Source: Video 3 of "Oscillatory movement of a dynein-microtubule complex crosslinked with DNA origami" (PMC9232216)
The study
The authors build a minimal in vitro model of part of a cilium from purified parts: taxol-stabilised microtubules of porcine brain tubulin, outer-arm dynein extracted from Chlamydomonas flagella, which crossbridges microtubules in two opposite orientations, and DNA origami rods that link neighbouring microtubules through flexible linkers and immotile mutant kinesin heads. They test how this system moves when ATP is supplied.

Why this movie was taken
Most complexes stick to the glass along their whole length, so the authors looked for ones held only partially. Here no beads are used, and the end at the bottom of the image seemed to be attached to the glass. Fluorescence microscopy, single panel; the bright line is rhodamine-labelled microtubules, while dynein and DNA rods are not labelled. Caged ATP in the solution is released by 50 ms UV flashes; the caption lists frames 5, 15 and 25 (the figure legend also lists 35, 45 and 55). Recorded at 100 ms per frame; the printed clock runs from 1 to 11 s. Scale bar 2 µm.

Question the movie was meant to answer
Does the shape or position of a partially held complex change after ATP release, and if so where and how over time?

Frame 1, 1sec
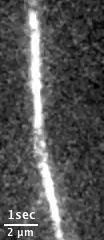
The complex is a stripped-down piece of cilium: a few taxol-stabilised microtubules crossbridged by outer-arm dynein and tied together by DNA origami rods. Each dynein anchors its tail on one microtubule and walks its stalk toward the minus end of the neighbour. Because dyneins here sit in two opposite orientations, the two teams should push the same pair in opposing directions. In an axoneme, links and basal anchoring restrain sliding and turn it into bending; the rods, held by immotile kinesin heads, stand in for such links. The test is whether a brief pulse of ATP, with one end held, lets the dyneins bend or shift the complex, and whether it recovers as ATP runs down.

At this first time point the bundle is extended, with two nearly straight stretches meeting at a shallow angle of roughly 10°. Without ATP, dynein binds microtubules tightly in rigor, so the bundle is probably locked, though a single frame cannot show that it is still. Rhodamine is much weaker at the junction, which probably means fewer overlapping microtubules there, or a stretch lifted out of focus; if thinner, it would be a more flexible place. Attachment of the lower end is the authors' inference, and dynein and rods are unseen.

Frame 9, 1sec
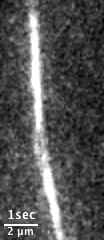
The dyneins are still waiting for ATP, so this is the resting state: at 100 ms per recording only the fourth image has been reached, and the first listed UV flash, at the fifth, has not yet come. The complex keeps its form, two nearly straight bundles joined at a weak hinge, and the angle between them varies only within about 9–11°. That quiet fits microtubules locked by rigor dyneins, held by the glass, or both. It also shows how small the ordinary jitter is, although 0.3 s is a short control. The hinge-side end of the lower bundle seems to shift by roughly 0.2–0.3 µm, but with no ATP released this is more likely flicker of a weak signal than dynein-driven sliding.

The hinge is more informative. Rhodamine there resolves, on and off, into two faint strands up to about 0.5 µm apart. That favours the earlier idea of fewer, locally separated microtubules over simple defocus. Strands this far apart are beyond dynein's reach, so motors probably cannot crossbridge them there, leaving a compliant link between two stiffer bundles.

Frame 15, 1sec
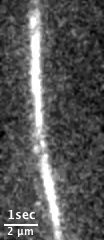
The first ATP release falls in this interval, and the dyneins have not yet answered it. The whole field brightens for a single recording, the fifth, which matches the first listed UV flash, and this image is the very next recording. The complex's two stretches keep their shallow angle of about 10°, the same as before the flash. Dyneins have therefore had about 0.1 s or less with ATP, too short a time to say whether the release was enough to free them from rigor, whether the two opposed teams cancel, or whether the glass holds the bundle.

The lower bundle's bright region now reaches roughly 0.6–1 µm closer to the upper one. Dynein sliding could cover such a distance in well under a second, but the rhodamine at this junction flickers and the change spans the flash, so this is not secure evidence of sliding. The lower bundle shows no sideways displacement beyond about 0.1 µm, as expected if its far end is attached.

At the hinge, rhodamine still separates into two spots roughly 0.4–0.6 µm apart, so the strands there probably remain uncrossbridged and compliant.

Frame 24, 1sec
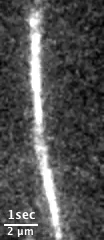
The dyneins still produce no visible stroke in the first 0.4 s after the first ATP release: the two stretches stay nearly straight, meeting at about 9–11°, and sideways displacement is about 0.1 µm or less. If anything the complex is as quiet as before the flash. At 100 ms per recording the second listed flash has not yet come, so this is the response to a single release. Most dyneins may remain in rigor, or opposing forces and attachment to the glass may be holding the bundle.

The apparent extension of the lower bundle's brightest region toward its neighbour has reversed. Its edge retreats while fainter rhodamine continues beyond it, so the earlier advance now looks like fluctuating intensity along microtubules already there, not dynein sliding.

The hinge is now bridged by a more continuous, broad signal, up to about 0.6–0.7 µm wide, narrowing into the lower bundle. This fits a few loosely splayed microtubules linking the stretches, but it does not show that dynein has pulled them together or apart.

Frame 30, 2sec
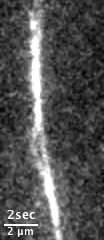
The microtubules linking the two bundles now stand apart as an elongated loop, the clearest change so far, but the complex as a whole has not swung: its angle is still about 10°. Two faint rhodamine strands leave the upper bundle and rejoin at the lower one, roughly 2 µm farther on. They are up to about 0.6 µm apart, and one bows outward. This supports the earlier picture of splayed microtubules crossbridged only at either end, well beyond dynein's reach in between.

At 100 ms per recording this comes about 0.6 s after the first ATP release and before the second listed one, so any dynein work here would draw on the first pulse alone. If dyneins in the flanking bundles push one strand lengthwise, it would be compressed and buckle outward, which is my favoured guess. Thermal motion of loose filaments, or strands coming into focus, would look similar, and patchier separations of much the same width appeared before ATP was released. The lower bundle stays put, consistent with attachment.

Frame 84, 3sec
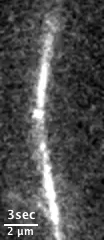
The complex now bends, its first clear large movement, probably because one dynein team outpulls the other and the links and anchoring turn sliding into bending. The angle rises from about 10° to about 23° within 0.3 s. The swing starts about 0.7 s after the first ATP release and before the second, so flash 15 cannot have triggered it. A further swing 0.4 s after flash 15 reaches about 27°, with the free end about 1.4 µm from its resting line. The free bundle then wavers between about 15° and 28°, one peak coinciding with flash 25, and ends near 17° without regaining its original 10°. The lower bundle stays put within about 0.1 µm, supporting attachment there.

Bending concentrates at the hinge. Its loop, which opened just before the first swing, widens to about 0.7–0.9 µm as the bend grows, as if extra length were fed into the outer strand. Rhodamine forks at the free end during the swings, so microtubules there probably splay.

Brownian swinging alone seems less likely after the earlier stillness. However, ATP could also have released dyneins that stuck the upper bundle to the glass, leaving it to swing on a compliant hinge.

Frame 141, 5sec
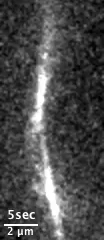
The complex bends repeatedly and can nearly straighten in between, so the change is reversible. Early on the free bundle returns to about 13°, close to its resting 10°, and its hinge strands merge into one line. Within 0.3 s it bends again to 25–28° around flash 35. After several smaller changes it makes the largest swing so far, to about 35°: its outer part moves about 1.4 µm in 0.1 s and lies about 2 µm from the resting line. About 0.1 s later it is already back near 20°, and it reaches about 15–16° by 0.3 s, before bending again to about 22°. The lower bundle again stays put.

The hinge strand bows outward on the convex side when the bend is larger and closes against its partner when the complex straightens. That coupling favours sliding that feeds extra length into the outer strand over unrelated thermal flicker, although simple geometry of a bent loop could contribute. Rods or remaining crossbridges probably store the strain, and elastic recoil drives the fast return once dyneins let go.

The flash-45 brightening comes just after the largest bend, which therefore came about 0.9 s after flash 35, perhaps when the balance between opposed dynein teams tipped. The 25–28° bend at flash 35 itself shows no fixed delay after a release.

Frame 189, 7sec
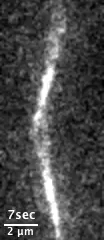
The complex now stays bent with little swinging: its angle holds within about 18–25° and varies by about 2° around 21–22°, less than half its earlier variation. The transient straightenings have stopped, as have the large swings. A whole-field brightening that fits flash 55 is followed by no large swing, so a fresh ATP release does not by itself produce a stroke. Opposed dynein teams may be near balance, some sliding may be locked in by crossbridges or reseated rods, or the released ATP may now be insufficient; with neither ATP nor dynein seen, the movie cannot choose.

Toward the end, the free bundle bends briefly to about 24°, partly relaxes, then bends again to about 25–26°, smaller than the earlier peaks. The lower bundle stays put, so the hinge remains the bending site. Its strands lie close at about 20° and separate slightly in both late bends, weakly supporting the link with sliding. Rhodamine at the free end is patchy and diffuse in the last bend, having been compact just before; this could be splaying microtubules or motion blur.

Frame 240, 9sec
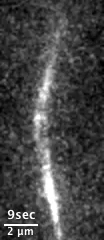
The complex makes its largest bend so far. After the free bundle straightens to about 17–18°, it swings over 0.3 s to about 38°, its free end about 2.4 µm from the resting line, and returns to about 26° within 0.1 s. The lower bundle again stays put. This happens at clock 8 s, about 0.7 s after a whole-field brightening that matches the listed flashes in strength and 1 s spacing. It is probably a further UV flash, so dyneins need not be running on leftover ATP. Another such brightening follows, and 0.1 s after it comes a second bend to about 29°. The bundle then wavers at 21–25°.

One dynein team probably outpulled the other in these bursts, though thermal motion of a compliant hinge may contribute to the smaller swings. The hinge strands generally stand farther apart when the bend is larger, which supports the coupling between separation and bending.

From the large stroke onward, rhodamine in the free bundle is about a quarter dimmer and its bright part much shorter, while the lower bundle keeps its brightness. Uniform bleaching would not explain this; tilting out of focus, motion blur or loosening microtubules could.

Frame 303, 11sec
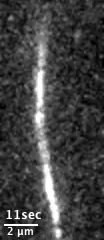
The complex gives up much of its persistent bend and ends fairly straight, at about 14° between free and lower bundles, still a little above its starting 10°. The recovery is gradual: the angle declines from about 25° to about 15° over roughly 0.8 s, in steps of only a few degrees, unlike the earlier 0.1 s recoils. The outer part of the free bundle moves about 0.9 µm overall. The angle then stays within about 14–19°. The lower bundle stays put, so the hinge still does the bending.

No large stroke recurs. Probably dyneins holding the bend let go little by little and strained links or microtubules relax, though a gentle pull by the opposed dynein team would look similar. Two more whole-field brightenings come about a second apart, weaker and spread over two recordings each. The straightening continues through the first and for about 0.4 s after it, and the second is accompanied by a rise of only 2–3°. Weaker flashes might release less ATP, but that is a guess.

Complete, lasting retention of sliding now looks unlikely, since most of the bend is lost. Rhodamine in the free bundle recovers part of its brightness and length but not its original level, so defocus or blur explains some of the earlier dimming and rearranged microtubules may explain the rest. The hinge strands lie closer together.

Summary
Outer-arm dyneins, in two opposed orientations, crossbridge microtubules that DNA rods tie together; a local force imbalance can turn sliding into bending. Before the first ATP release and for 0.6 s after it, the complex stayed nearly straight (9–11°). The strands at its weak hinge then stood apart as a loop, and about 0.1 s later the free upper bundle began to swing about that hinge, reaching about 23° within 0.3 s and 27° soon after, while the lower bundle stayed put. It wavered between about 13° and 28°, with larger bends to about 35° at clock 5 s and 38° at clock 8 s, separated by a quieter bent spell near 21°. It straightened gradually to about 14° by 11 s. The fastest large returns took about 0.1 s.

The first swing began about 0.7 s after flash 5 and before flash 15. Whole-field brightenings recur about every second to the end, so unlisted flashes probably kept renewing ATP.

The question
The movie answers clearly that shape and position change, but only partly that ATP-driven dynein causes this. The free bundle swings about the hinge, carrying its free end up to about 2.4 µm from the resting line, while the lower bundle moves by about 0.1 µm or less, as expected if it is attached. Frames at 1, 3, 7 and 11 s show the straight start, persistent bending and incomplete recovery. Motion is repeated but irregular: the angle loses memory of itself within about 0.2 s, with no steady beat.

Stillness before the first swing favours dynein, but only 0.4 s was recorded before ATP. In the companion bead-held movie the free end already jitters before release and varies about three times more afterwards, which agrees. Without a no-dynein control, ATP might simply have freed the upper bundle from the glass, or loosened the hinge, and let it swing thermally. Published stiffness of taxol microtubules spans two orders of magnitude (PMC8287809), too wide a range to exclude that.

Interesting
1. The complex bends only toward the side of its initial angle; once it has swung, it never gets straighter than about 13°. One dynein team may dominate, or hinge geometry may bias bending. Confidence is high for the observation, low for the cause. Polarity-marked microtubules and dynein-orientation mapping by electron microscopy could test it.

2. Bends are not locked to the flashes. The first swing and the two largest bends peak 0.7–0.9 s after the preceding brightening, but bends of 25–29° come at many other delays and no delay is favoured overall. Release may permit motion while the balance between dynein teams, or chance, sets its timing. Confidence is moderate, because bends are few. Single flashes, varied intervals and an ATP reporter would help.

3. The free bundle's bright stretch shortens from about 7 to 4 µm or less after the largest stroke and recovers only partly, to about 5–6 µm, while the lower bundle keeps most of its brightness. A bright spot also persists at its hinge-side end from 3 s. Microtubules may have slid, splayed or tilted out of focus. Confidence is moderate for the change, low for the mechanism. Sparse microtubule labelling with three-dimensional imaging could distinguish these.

■ **WORK INSTRUCTION**:
In the listing above, find the line with "Does the shape" and output it and every line after it up to and including the line with "The complex is a stripped-down", exactly, minus the pictures.

■ **EXPECTED OUTPUT**:
Does the shape or position of a partially held complex change after ATP release, and if so where and how over time?

Frame 1, 1sec
The complex is a stripped-down piece of cilium: a few taxol-stabilised microtubules crossbridged by outer-arm dynein and tied together by DNA origami rods. Each dynein anchors its tail on one microtubule and walks its stalk toward the minus end of the neighbour. Because dyneins here sit in two opposite orientations, the two teams should push the same pair in opposing directions. In an axoneme, links and basal anchoring restrain sliding and turn it into bending; the rods, held by immotile kinesin heads, stand in for such links. The test is whether a brief pulse of ATP, with one end held, lets the dyneins bend or shift the complex, and whether it recovers as ATP runs down.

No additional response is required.